APAを申請する場合、多くは取引の相手方の所在地国の税務当局も巻き込む形で、海外における移転価格課税のリスクを排除します。APA取得の最大の効果は移転価格リスクの完全排除と言って良いでしょう。APAにつきましても、相手国の事情やそもそもAPA制度の有無も問題となります。
また、台湾とは租税条約がないため、相互協議を前提とした二国間APAは締結できないことになります。但し、台湾の税務当局と一国内APAを提出することは可能です。
(インド)
APA申請書提出前に事前相談が必要。締結後、毎年年次報告書の提出が必要。APAの対象期間は最長で5年。過去の年度にさかのぼって適用するロールバック規定はない。二国間APAと一国内APAのどちらの制度もある。
(マレーシア)
APA申請書提出前に事前相談が必要。締結後、毎年年次報告書の提出が必要。APAの対象期間は最低でも3年、最長で5年。過去の年度にさかのぼって適用するロールバック規定がある。

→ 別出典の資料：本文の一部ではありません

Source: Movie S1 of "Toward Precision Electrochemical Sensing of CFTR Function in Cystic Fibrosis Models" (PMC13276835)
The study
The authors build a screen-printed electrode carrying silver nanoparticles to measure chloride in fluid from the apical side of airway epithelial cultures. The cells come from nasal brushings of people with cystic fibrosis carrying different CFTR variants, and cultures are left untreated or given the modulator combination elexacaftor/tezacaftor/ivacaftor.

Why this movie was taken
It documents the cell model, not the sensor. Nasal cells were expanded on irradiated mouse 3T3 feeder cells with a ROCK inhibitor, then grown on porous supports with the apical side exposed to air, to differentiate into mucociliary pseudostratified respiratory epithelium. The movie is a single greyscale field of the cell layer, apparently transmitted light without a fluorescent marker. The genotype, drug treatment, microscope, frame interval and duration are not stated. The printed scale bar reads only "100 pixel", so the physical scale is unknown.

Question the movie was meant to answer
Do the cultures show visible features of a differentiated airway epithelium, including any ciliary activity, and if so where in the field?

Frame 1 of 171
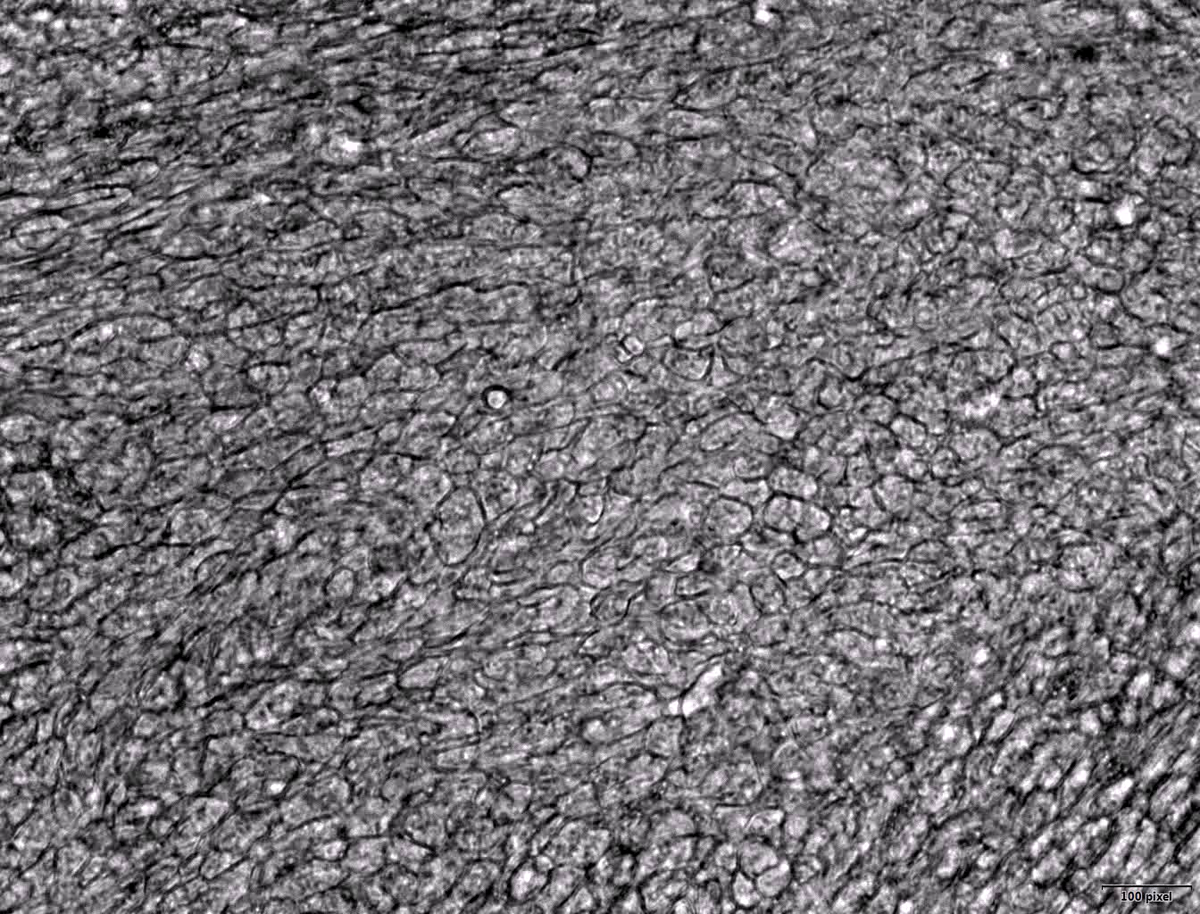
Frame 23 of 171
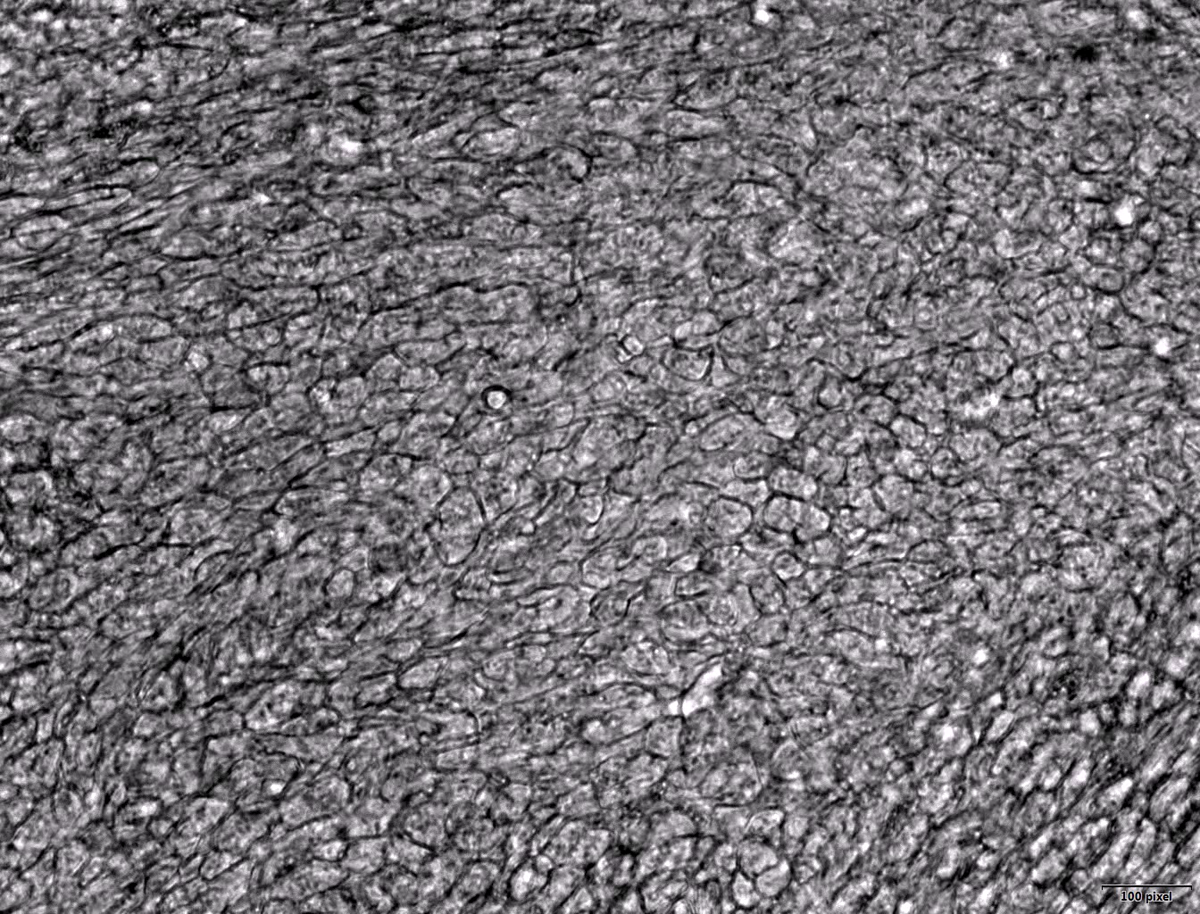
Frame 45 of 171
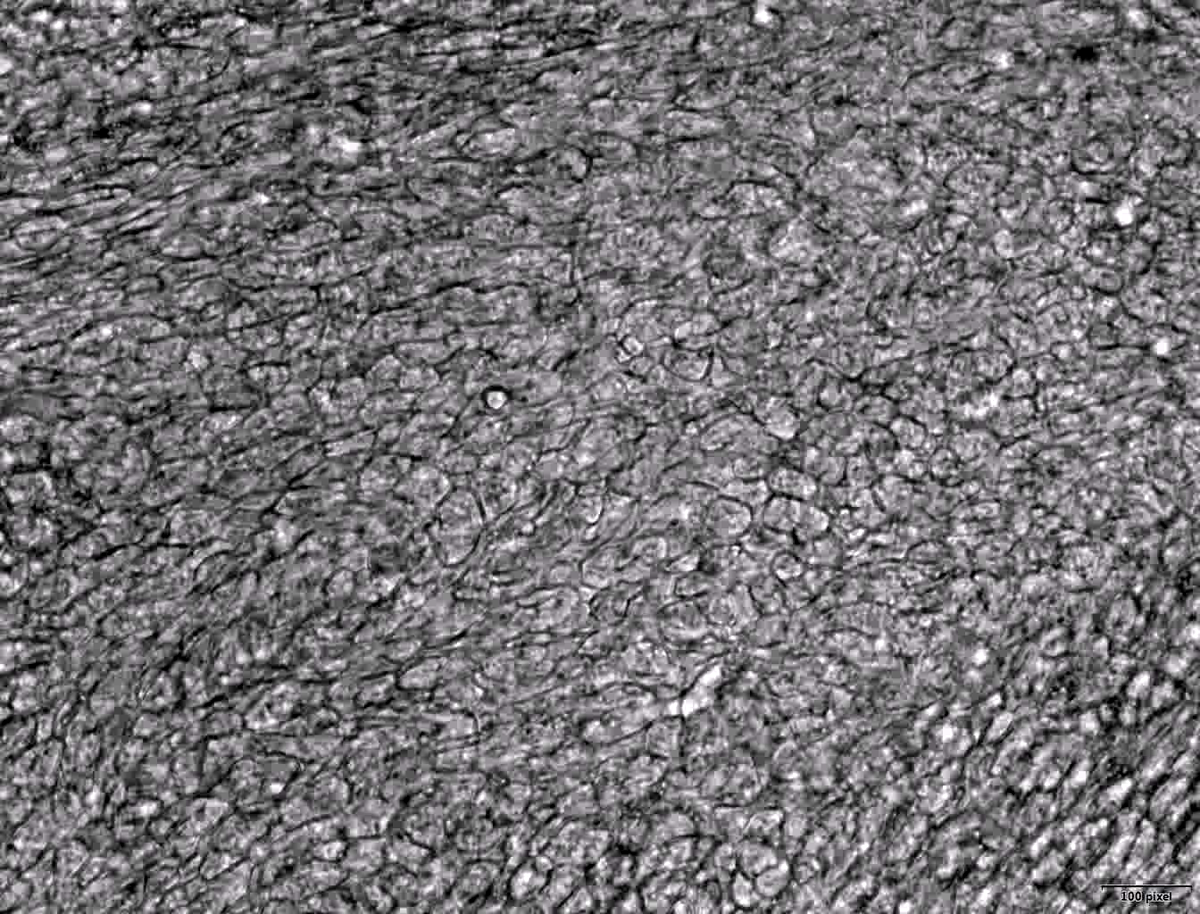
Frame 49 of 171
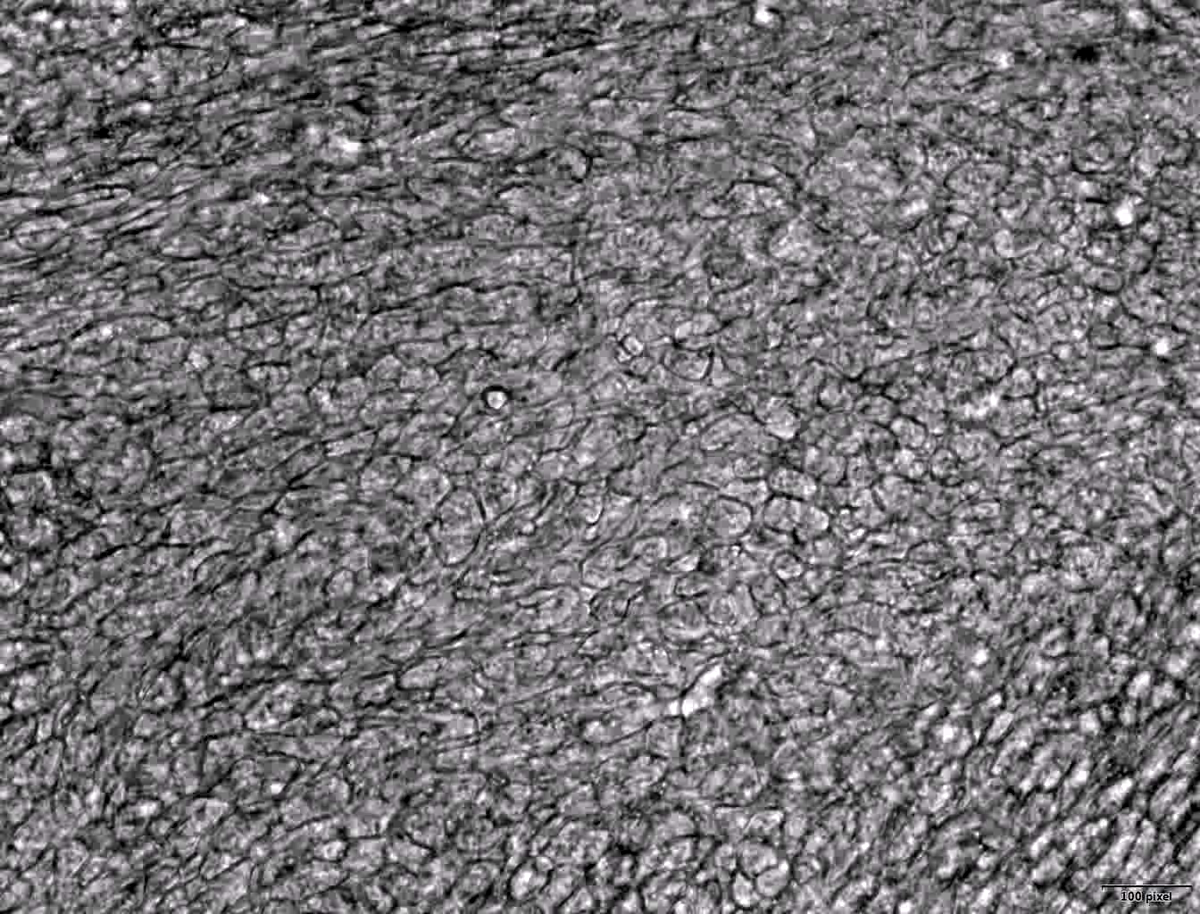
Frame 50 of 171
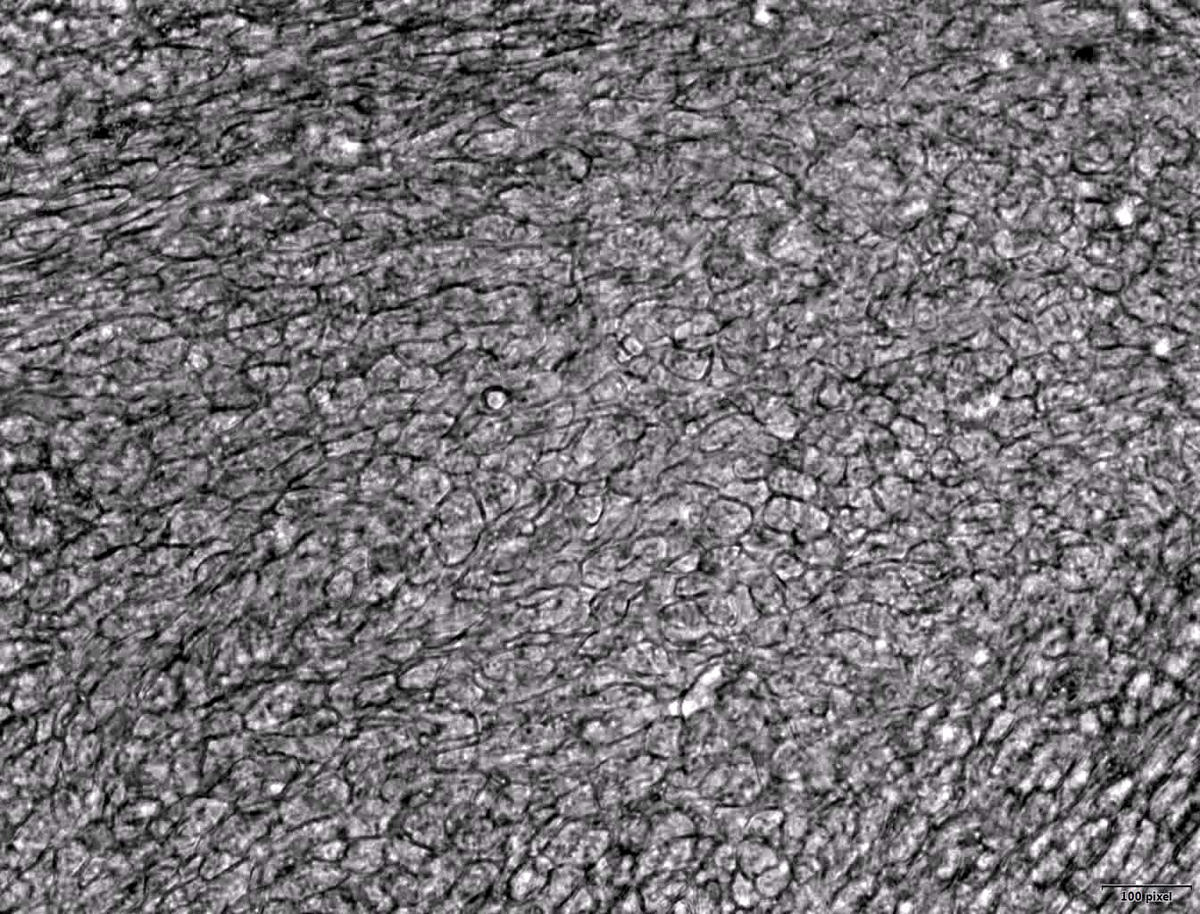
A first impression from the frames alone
Flicker patches are smaller than the cell outlines around them, so beating apical surfaces and visible borders may lie at different levels. The notes describe about 36 strong patches, mostly half a compact cell wide, flickering over fixed borders. A mature multiciliated cell usually carries cilia over most of its apical face, so its whole outline might be expected to flicker. The focal plane may instead show borders or nuclei of deeper cells while narrow ciliated apices flicker above them, as a pseudostratified layer would allow. Other readings are partial or young tufts, or only the strongest part of each tuft surviving compression. This also weakens my earlier statement that elongated cells themselves are ciliated: the flicker may belong to cells lying over the elongated outlines.

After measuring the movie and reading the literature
Cilia beat in spots unlike visible cell outlines
In one film of a cultured airway layer, the edges of 75 of 88 beating spots did not stand out as matching the visible cell outlines, but a single focus cannot tell whether the spots lie at another level, overhang their cells or are small tufts within them.

Whether the beating and the visible borders lie at different levels cannot be decided from this file: it has one field and one focus, with no stain and no second movie. What can be tested is whether the beating spots have the shape of the visible cells, and mostly they do not.

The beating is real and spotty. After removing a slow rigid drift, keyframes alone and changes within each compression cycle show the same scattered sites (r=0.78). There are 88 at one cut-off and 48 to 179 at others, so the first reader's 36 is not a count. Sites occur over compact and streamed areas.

- 申請された移転価格算定方法が過年度の課税における移転価格問題を解決する上で関連がある場合、かつ
- 過年度の課税を取り巻く特定の事実と状況が実質的に同様である場合
更新する場合は半年前に申請可能。
(タイ)
確認対象期間の初事業年度の最終日の半年前までに所定の事前相談申出書を税務当局へ提出。APAの確認対象期間は、3~5年の事業年度。原則としてロールバックの適用は認められていないが、相手国の関係で事実上のロールバック適用が考慮されることもある。なお、締結後年次報告書を提出要。
(香港)
一国内APAは例外的なケース。二国間または多国間が基本。対象年度は3~5年。ロールバックが認められるかは状況次第。APA締結後は年次報告書の提出が必要。